Court Opinion

ID: 5271917
Source: CourtListenerOpinion
Date Created: 2022-01-06 21:26:18.238521+00
Date Added: 2024-06-11T08:28:14.997810
License: Public Domain

Young, J.
(dissenting):
It has many times been stated that two essentials are necessary for the application of the doctrine of election, viz., the party must have two remedies open to him and the remedy in question must be inconsistent with the one invoked.
The argument advanced in the prevailing opinion, as I understand it, is that the plaintiff in reality never had two remedies open to him because the first action brought by him was barred by the Statute of Limitations.
It seems to me that the recent case of United States v. Oregon Lumber Co. (260 U. S. 290) is an authority against this proposition. Mr. Justice Sutherland, writing for the court on this point, said:
“ It is further urged that the judgment of the District Court was not upon the merits but upon the plea in bar and that, therefore, when the equity suit was begun, plaintiff in error had no choice of remedies, since the judgment rendered established that in fact there was no remedy in equity at all. The contention, we think, is unsound. * * *
“ Whether based on a plea of the Statute of Limitations or on a failure to prove substantive allegations of fact, therefore, the result of the judgment is the same, viz: that plaintiff has no case; and to hold that .plaintiff may then invoke another and incon*460sistent remedy is not to recognize an exception to the general operation of the doctrine of election of remedies but to deny the doctrine altogether. Here, upon the facts as stated in the bill in equity and later in the action at law, both remedies were available to the plaintiff in error. In electing to sue in equity plaintiff in error proceeded with full knowledge of the facts, but it underestimated the strength of its cause, and if that were sufficient to warrant the bringing of a second and inconsistent action the result would be to confine the defense of election of remedies to cases where the first suit had been won by plaintiff and to deny it in all cases where plaintiff had lost. But the election was determined by the bringing and maintenance of the suit, not by the final disposition of the case by the court.”
The dissenting opinion maintains the contrary view.
The point actually decided in that case was that the plaintiff having elected one of two inconsistent remedies and having prosecuted the first action to judgment in the face of the defense that the action was barred by the Statute of Limitations, and having been defeated upon that ground, could not thereafter invoke the other remedy. The court stated that “ Any decisive action by a party, with knowledge of his rights and of the facts, determines his election in the case of inconsistent remedies, and one of the most unequivocal of such determinative acts is. the bringing of a suit based upon one or the other of these inconsistent conclusions,” and then went on to say that “ The mere filing of the bill in the first suit, according to many authorities, did not constitute an irrevocable election. But upon ascertaining from their plea that the defendants intended to rely upon the Statute of Limitations, and having knowledge of the facts upon which that plea was founded, and thereafter sustained, the plaintiff in error had fairly presented to it the alternative: (a) of abandoning that suit and beginning an action at law or transferring it to the law side of the court and making the necessary amendments to convert it into an action for damages, as a ‘ mere incident in the progress of the original case,’ [Friederichsen v. Renard, 247 U. S. 210]; or (b) of proceeding with the original case upon the issues as they stood. . The plaintiff in error deliberately chose the latter alternative. If the election was not final before, it became final and irrevocable then.”

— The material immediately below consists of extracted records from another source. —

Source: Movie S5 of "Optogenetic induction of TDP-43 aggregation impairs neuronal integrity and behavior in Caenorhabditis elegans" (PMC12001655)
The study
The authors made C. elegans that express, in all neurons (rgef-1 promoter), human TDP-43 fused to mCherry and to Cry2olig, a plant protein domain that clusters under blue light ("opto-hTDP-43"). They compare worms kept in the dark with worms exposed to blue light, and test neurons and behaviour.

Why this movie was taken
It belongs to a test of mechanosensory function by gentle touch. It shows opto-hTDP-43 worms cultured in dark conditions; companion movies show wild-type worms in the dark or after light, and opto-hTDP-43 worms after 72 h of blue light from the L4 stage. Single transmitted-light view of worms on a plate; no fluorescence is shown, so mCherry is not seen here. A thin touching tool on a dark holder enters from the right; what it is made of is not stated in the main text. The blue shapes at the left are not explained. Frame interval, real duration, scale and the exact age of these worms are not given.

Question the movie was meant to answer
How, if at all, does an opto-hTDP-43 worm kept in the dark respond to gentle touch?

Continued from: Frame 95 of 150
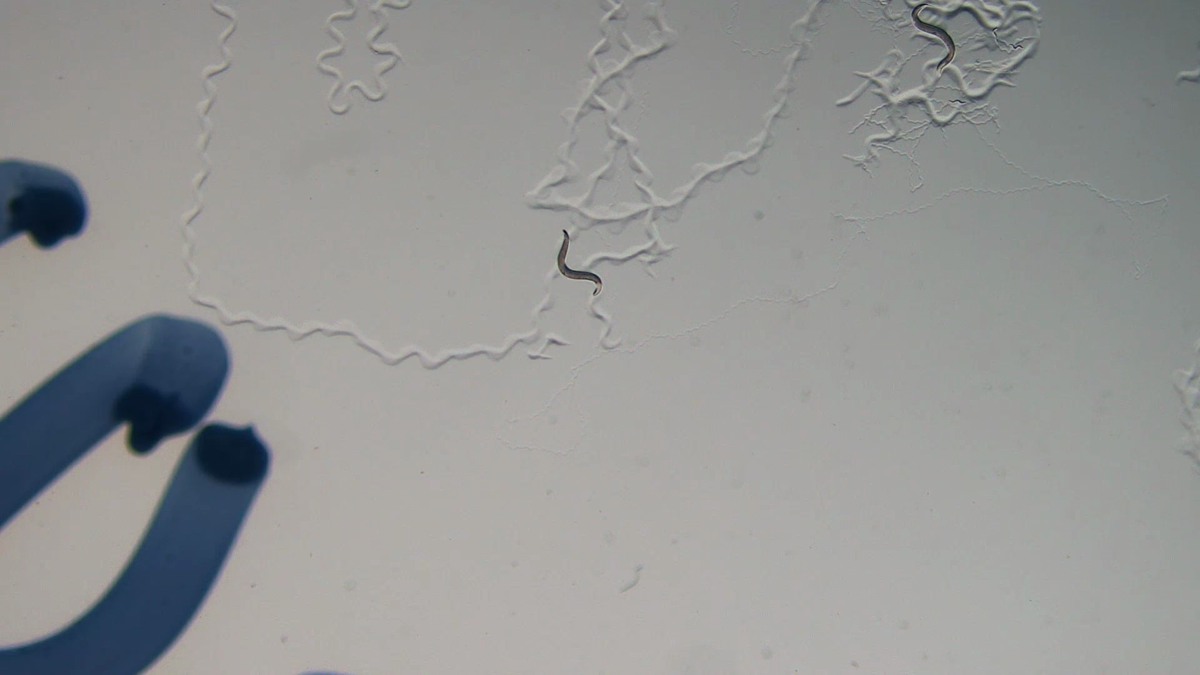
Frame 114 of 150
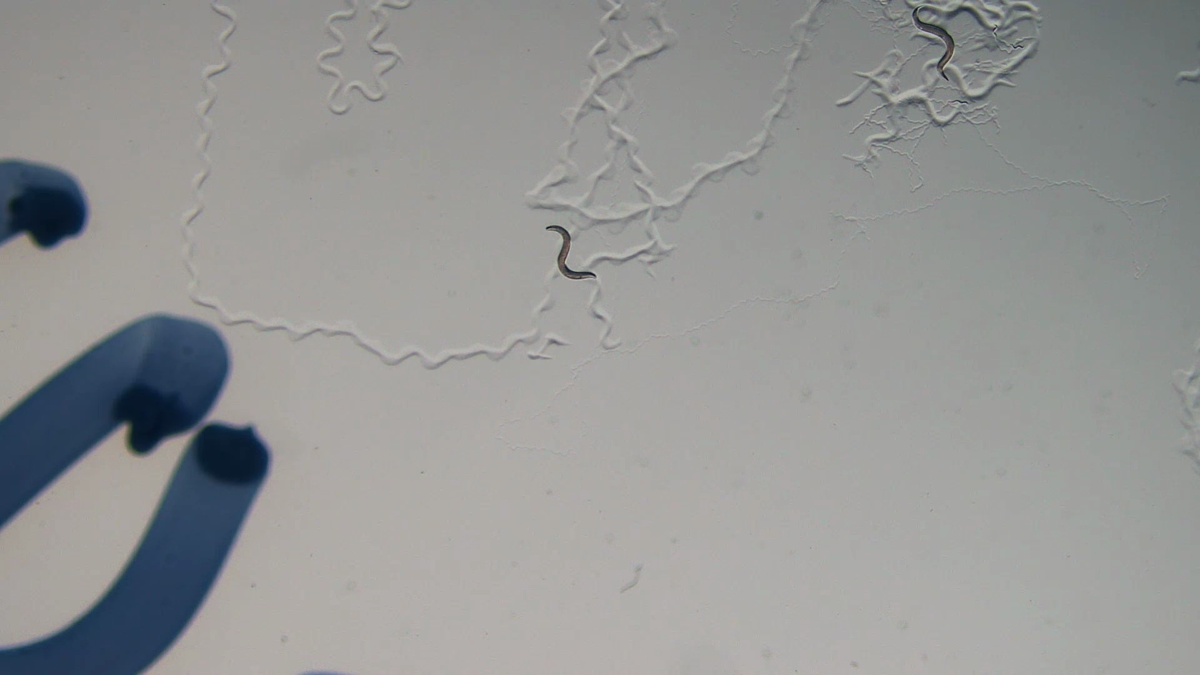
The targeted worm is completing another half-cycle of its backward wave, so its motor circuit still alternates from one side to the other well after the tool left. The slight flex seen earlier at the tail tip has deepened steadily into a full bend. The head has meanwhile drawn up by roughly a fifth of a body length and lost its hook, leaving the last curve as fresh groove.

The advance is slightly more than over the previous, equally long interval, with no pause or change of direction, so the easing noted then has not continued. The head trails through the body's own curves without visible side-to-side searching; in other work, tyramine released by RIM suppresses head movements during touch-evoked reversal (PMC3614513), but a track-bound head would look similar at this magnification. The tail tip now bends away from the older track it had reached, so that track is probably not guiding it, contrary to my earlier suggestion. The second worm is clearly crawling too, sliding forward by about a tenth of its length.

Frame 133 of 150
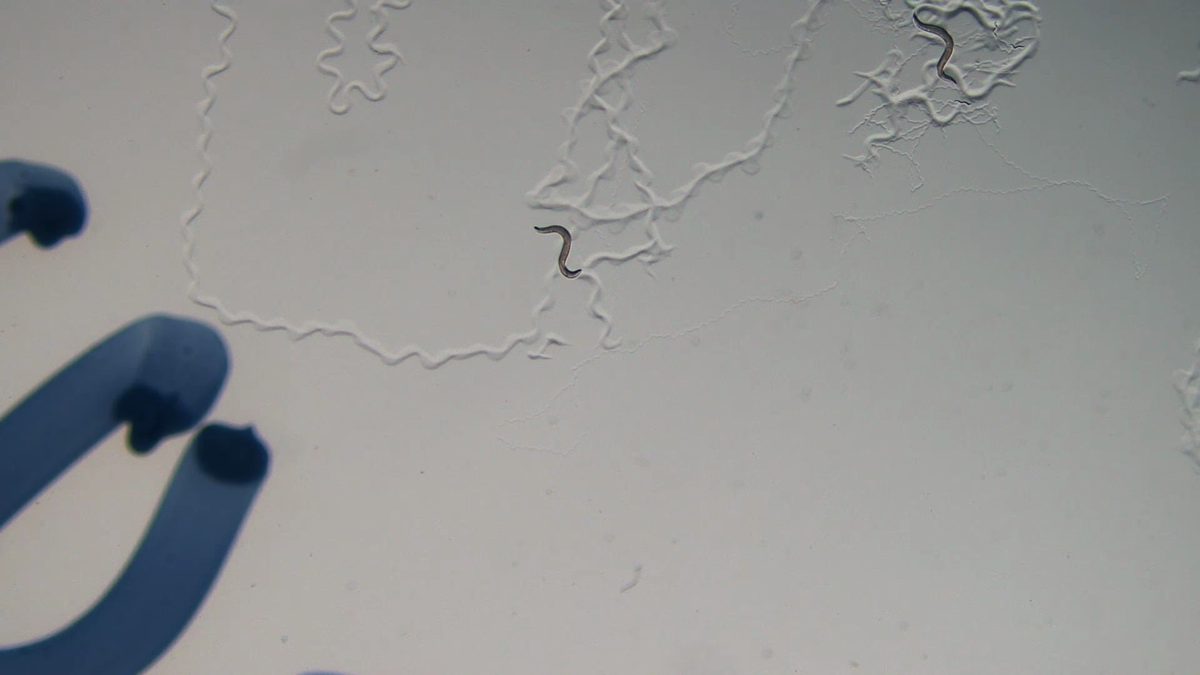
The targeted worm is still backing the same way, and the bend made at its tail in the last interval is now being passed forward along the body toward the head. The tail extends beyond that bend by about an eighth of a body length, while the bend stays nearly fixed on the plate. The head curls as it enters the last curve, leaving fresh groove beyond it. This tail-to-head propagation is what A-class motor neurons produce in other work, as a chain of phase-coupled oscillators under AVA control (PMC5780044).

The advance is only about two thirds of that in the previous, equally long interval, so the reversal is slowing, although there is no pause or sharp turn. Waning drive from AVA to the A-class motor neurons would explain this, as expected near the end of an evoked reversal; it is not visible directly. So long after the touch, the movement shows working locomotion better than it shows touch sensitivity. The second worm keeps creeping forward by several percent of its length.

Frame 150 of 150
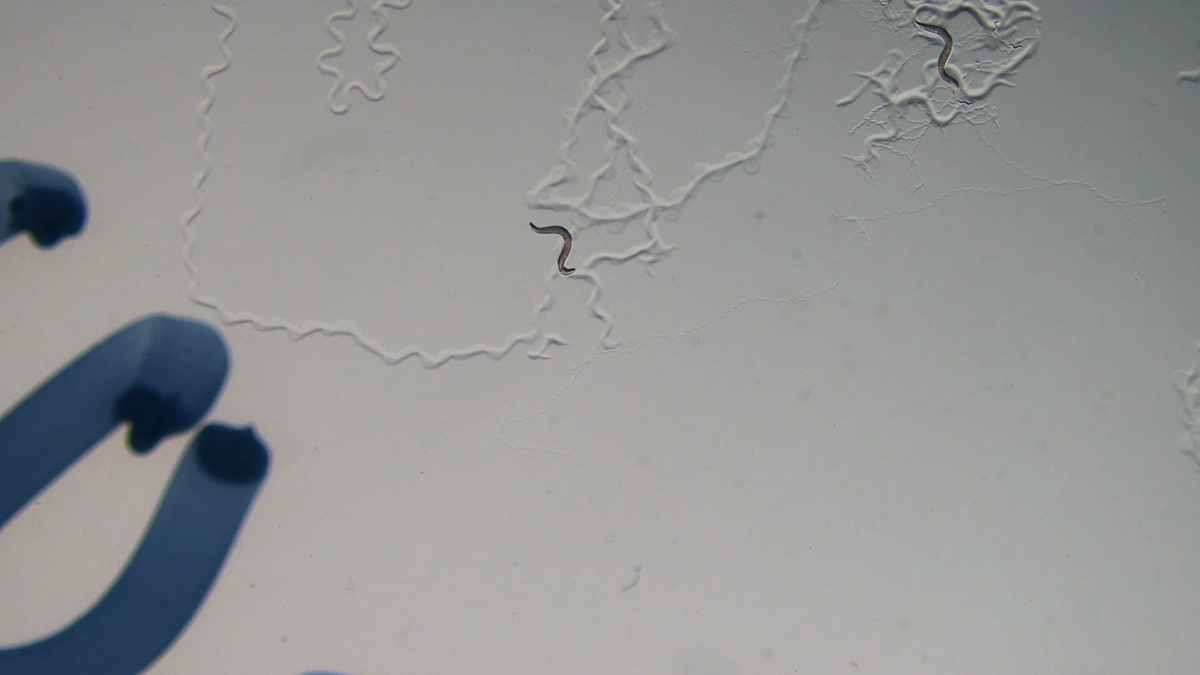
The targeted worm is still backing away from the touch site, but its reversal is slowing further. The tail gains less than a tenth of a body length, against about an eighth in the previous, only slightly longer interval, and the head flexes within the last curve as it draws a little further round it. Backward drive to the motor neurons is therefore probably still fading. The tail tip flexes slightly the opposite way, so side-to-side alternation continues. The second worm also creeps on by about 5% of its length.

Overall, this dark-kept worm changed from slow forward creeping to sustained backing within a few frames of a probable stroke to the head, and slid back about 1.2 body lengths with coordinated bends. That fits a working path from touch neurons to muscle while presumably carrying opto-hTDP-43. No deep turn into forward movement is seen before the movie ends. Head identity is inferred, recoil may have helped the first few frames, and a coincident spontaneous reversal remains possible in a single trial.

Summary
In C. elegans, other work shows that touch receptor neurons convert body indentation into electrical signals, command interneurons select forward or backward movement, and motor neurons bend the body wall muscles alternately. Pan-neuronal opto-hTDP-43 should be present at every neuronal step, presumably largely unclustered in the dark. The targeted worm was creeping slowly forward before touch (frames 1–11, about 3% of a body length). The tool's shaft lay across its probable head at frames 14–24, while the body slid a further 7% toward the tool. The movement flipped as the shaft slipped off: by frame 27 the body was sliding back, and by frame 42 it lay well behind its starting position. It kept backing after the tool lifted away (frames 46–57), propagated full bends from tail to head (frames 57–114), and slowed from about frame 114 to 150. It backed about 1.2 body lengths in all. The bends stayed nearly fixed on the plate while the body slid through them, which indicates coordinated muscle output. Real durations are unknown. The second adult crept forward throughout, covering about half a body length.

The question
The movie answers this for one trial: after a probable stroke to the head, the dark-kept opto-hTDP-43 worm reversed. Frames 11, 22, 26, 32, 42 and 150 show forward creeping, contact, the change of direction and the sustained backing. The response began within about three frames of the tool leaving the head and was not delayed. This fits a working ALM/AVM to AVD/AVA to A-class motor neuron path (PMC3614513, PMC5780044). In the companion movies, a wild-type dark worm backs away similarly from a tool laid across its head, at about 1.2% of a body length per frame, close to this worm's pace up to frame 76; the opto-hTDP-43 worm after 72 h of blue light is stroked but stays in place. Head identity is inferred from direction, groove and pale end. Some early return may be recoil, and a coincident spontaneous reversal is possible. Single worms cannot establish normal sensitivity; repeated scored touches are needed.

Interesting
The worm slid toward the tool while the shaft lay on it and reversed only as the shaft slipped off. Drag may have masked the start of the reversal, or the moving or releasing stimulus may have been the effective one, since touch receptor neurons respond to changes in force in other work. Confidence is high for the timing, low for the cause. A calibrated probe with timed video and calcium imaging of ALM and AVA would separate these.

The reversal kept a wild-type pace per frame at first but then faded, from roughly 1.3% to about 0.4% of a body length per frame, while the wild-type dark worm held its pace to the end of its movie. This could be normal variation, a weaker stimulus, plate texture or a mild effect of unclustered protein. Confidence in the fading is high, in any cause low. Many timed trials in wild-type, dark and Cry2olig-mCherry control worms would test it.

At least one small larva, about a fifth of adult length, moves among fine tracks beside the second worm, and other thin dark worms lie nearby. They are probably young offspring, perhaps of that worm, which would make it an egg-laying adult. Confidence is high that larvae are present, low to moderate for parentage. Isolating single worms to count eggs and larvae would test this.

These statements are an expression of the view that an election once made by a party may be withdrawn or revoked if not pursued too far, but I think the law on this point is settled to the contrary in the courts of this State. In Merry Realty Co. v. Shamokin & Hollis R. E. Co. (230 N. Y. 316, 325) it is said: “ When one *461takes legal steps to enforce a contract, this is a conclusive election not to rescind. (Conrow v. Little, 115 N. Y. 387.) The converse is also true, so that one who commences an action to rescind has made his election and cannot maintain an action on the contract. (American Woolen Co. v. Samuelsohn, 226 N. Y. 61.) ” (See, also, Whalen v. Stuart, 194 N. Y. 505.)
I, therefore, vote to affirm the judgment and order appealed from.
Judgment and order reversed upon the law, with costs.